Carell gets the call – just like Carey

In Hitchcock’s North By Northwest, Roger Thornhill (Cary Grant) hails the bellboy in the Plaza Hotel, just as the bellboy is calling for a Mr George Kaplan. The bad guys mistakenly assume this suave advertising executive is their target, George Kaplan, and the film has its call to action. Something very similar happens in Date Night.

The Fosters (Carell and Fey) have gone to one of NY’s hippest restaurants on one of their rare forays into Manhattan and wait in the bar with absolutely no chance of getting a table – until the table bitch’s calls for “The Tripplehorns” go unanswered. Carell sticks up his paw, the baddies think this homely Jersey couple are the extortionist Tripplehorns, and the Fosters’ night out goes south – by north-west.

The MacGuffin (flash) drives the plot

The other clear Hitchcockian influence is in Date Night’s MacGuffin.

Hitchcock might not have coined the term, “MacGuffin”, but he certainly popularised it.
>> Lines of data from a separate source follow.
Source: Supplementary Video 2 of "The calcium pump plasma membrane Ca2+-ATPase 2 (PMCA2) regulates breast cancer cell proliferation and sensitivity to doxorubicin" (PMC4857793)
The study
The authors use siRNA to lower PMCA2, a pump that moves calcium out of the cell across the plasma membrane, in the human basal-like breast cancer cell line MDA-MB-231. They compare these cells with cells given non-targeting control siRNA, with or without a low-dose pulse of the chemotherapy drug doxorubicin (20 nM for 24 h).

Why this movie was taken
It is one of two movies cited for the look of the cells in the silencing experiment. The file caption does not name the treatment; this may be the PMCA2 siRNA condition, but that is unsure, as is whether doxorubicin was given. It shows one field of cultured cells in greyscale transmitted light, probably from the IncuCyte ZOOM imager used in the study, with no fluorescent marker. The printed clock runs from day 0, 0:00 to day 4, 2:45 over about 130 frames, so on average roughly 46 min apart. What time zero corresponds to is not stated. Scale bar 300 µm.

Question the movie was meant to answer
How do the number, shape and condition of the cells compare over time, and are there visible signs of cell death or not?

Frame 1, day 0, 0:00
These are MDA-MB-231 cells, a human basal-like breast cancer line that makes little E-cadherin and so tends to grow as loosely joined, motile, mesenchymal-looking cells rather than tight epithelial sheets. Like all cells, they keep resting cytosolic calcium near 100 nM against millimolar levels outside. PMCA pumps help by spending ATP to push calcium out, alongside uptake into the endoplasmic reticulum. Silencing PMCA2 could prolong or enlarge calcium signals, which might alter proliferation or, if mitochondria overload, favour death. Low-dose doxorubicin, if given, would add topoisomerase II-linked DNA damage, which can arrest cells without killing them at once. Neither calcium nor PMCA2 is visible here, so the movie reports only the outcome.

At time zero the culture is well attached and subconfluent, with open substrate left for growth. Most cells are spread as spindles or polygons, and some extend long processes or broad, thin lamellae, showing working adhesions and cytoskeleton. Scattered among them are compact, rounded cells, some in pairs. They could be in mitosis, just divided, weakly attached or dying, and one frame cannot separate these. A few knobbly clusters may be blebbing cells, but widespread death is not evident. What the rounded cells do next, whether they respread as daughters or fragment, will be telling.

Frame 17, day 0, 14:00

He explained this incredibly useful plot device this way in a lecture at Columbia University in 1939:

“(The MacGuffin) … is the mechanical element that usually crops up in any story. In crook stories it is almost always the necklace and in spy stories it is most always the papers”
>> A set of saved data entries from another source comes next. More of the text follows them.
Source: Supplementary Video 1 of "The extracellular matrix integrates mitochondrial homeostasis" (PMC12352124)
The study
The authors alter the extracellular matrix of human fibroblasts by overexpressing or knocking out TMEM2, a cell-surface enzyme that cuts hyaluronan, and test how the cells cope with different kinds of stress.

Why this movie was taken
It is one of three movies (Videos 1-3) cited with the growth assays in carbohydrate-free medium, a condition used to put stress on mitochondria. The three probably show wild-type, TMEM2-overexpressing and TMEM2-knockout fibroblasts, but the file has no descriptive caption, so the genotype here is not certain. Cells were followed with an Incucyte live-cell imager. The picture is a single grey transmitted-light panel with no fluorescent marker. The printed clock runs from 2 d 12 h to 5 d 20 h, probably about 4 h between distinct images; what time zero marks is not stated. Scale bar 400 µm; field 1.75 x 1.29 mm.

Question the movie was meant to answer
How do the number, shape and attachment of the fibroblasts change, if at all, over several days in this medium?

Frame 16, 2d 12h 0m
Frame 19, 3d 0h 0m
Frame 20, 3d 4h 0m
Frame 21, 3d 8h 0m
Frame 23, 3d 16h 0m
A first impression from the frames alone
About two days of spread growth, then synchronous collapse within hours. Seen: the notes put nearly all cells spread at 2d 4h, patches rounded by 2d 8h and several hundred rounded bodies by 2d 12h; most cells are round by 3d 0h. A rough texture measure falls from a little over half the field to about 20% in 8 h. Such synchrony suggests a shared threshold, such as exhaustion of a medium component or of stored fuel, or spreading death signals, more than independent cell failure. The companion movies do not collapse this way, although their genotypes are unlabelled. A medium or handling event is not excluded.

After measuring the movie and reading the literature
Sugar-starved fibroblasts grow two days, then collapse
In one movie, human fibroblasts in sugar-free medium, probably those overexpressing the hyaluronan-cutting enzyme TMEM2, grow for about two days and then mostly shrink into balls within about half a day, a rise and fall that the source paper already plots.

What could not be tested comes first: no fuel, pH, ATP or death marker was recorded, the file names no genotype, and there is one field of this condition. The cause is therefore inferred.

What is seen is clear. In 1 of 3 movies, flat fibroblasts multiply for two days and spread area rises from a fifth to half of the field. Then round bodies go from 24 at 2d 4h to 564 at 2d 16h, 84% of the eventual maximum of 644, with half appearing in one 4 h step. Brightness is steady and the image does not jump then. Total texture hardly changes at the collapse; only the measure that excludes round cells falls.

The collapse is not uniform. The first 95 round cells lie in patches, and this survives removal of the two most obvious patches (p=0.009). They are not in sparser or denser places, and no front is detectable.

In Hitchcock’s own Psycho, the MacGuffin was the stolen $40,000. In Curtiz’s Casablanca, it was the letters of transit. In Raiders, it is the Lost Ark of the Covenant. In The Hangover, it’s Doug, the missing groom. And in Date Night, it’s the flash drive – containing photos of the District Attorney flashing.

A flash drive might not have the mystique of the Ark, the Fountain of Youth or the Holy Grail, but it serves the writer, Josh Klausner, and the audience perfectly well.
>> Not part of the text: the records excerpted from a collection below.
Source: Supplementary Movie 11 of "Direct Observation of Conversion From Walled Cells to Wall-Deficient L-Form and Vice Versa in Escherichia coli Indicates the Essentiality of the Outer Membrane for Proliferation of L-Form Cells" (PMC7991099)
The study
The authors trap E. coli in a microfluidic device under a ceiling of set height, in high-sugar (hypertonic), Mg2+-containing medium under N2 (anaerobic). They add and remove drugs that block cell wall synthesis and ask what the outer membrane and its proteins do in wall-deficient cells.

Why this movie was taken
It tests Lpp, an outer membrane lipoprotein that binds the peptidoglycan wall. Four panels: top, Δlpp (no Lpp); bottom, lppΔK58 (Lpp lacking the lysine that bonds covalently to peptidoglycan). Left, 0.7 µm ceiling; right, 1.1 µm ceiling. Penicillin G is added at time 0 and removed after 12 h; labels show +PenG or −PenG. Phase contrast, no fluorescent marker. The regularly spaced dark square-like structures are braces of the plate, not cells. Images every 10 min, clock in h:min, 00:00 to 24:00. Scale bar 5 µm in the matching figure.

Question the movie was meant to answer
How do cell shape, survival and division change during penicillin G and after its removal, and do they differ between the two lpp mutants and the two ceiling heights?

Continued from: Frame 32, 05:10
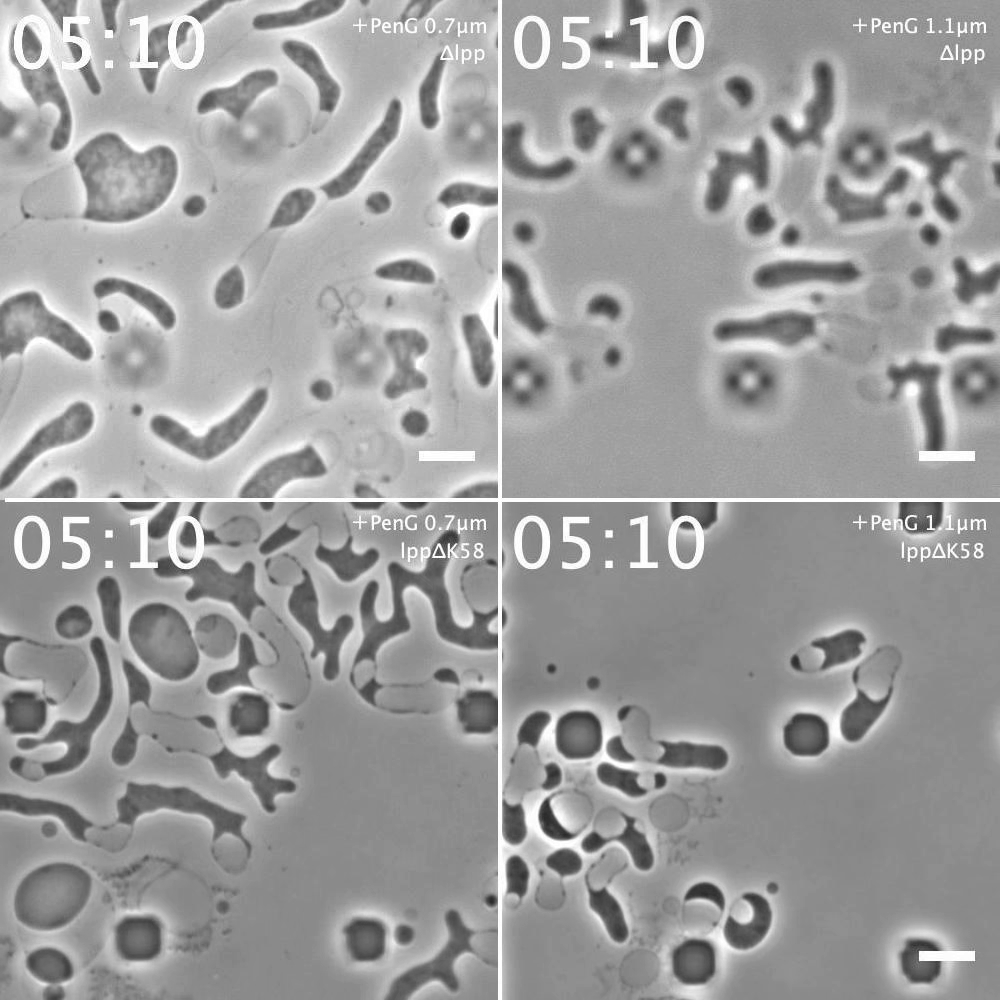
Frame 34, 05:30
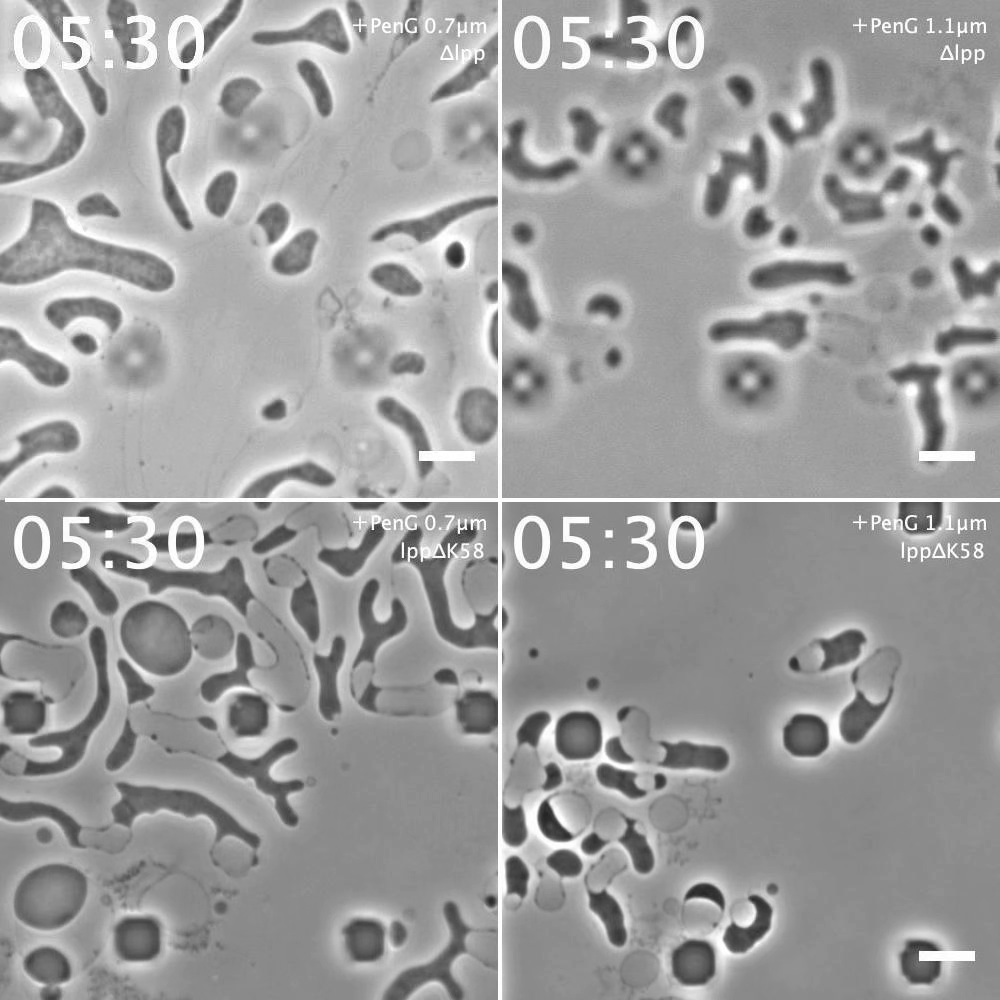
Surviving cells of both mutants keep partitioning their cytoplasm. Under 0.7 µm, two branched lppΔK58 cells separate by 05:30: one breaks into upper and lower pieces, and a neighbouring network comes apart at its junction, while a third narrows to a waist but stays continuous. This population is therefore not only failing; living cells still divide beside the grey ovals, which do not change in this interval. At 1.1 µm, one Δlpp arm apparently separates.

Δlpp cells under 0.7 µm also reshape strongly. A broad body beside a large pale pocket extends a thick arm by 05:20, then becomes a long branched cell, again suggesting a soft envelope that lets cytoplasm redistribute. A four-lobed cell apparently pinches into a small round piece and a larger lozenge by 05:20. The three-mass chain is still bridged at 05:20, but the cells then shift too much to tell whether it separates. An arched cell and its small neighbour clearly flank one pale compartment by 05:30, probably within a shared outer membrane.

At 1.1 µm, lppΔK58 changes little. The condensed crescent becomes ragged but has not lysed, so condensation need not cause immediate rupture.

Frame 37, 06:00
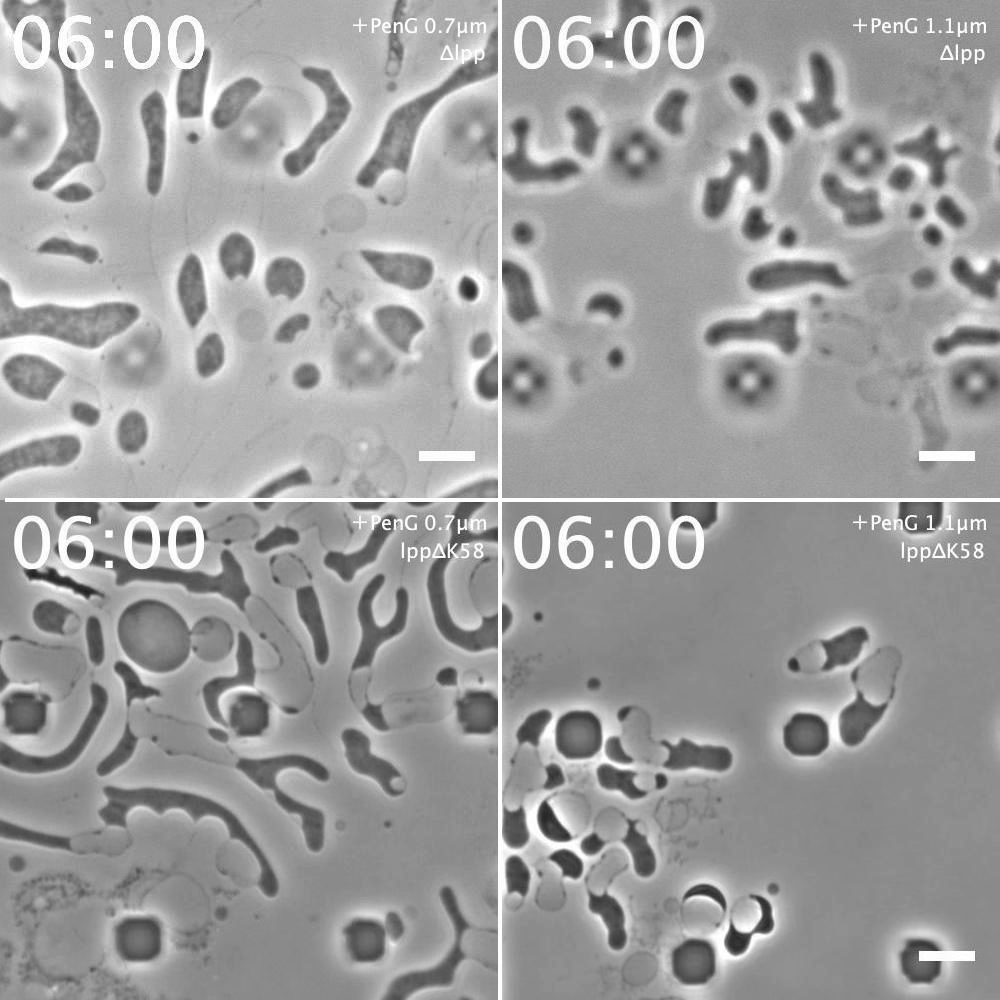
Δlpp cells under 0.7 µm again divide their cytoplasm before their outer membrane. A cell with a narrow waist becomes two masses by 05:40, joined by a pale pocket that then shrinks. The arched cell and its small neighbour move apart by 06:00, drawing their shared compartment into a tapering bridge. A broad body extends a thin arm by 05:50, then loses it by 06:00; it may have retracted or shed its tip.

At 1.1 µm, an angled Δlpp cell separates in two, but a T-shaped one lyses abruptly between 05:50 and 06:00. Its pale ghost keeps the cell's outline, so some envelope probably outlasts the cytoplasm.

In lppΔK58 under 0.7 µm, a long curved cell separates, while two grey ovals rupture by 05:40, leaving debris: an outer membrane enclosing spilled cytoplasm can delay rupture but may still fail. The oval formed at 05:10 stays sealed. Another cell turns black and jagged by 06:00. At 1.1 µm, the ragged crescent darkens further without bursting, while an empty shell crumples.

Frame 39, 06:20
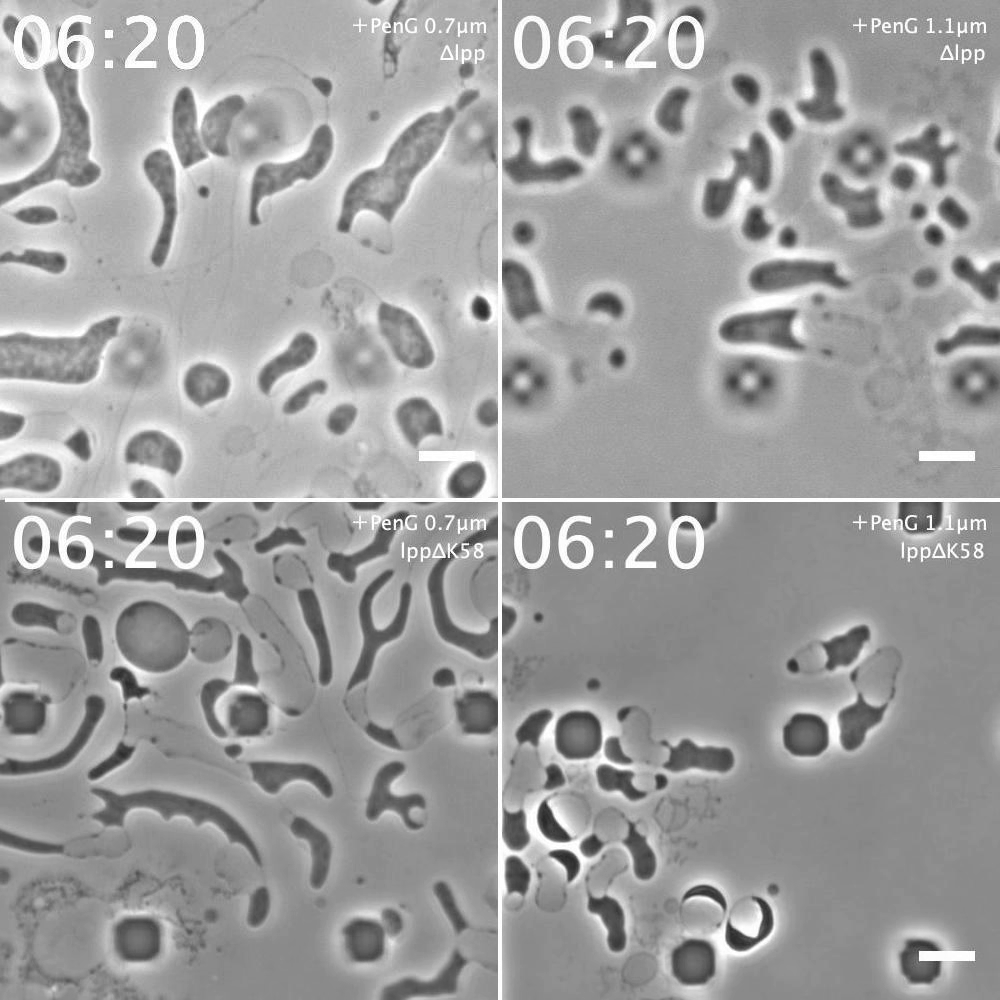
Penicillin-treated cells keep splitting their cytoplasm, and in lppΔK58 condensation is again leading to lysis. Under 0.7 µm, the waisted, branched lppΔK58 cell finally becomes two separate masses by 06:10, and a long scalloped cell thins near its tip, then releases a short piece by 06:20. A bent Δlpp cell similarly narrows and leaves a small tip beyond a thin thread, probably drawn-out envelope. Other Δlpp cells round up or broaden, so reshaping still goes both ways.

Among lppΔK58 at 0.7 µm, the black, jagged cell becomes debris by 06:10. Two neighbouring masses, already apart and linked only by a pale thread, both darken, so condensation can strike sister pieces together. The empty shell left by the C-shaped cell that burst at 04:50 collapses by 06:10. At 1.1 µm, one more cell condenses into a crescent, and the ragged crescent smooths and spreads around its pocket, while the older crescent remains intact; the time from condensation to rupture evidently varies.

The lysed Δlpp cell's ghost at 1.1 µm largely disperses by 06:10, so its envelope outlasted the cytoplasm only briefly.

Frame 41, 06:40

The Hitchcock influence peters out

Alas, from there, the story isn’t handled in a way that would have pleased Hitchcock.

Carell and Fey are great individually – particularly 30 Rock’s creator – but their characters aren’t sufficiently flawed and they get on far too well for the story to offer much of a journey for them as a couple.

How can Tina Fey improve the relationship? Trust Steve Carell to take more responsibility around the home? Firstly, we don’t see any evidence of Steve not making a contribution in what looks like a pretty peach home life and secondly, that just doesn’t represent character growth in any meaningful way – and by that I mean in a way that will deliver any emotional impact on the audience.

Another major story flaw is to have them rescued by a police helicopter at the film’s climax. Yeah, Steve Carell organised the rescue but it’s just too easy and it contravenes one of the most basic tenets of screenwriting – the heroes must be the agents of their own salvation in the final act.

I enjoyed the film and it made for a nice date night. But the absence of a genuine emotional spine means it’s not going to leave any lasting impression. Still, it was nice to be reminded, in those brief flashes, of one of the greatest cinematic storytellers of all time.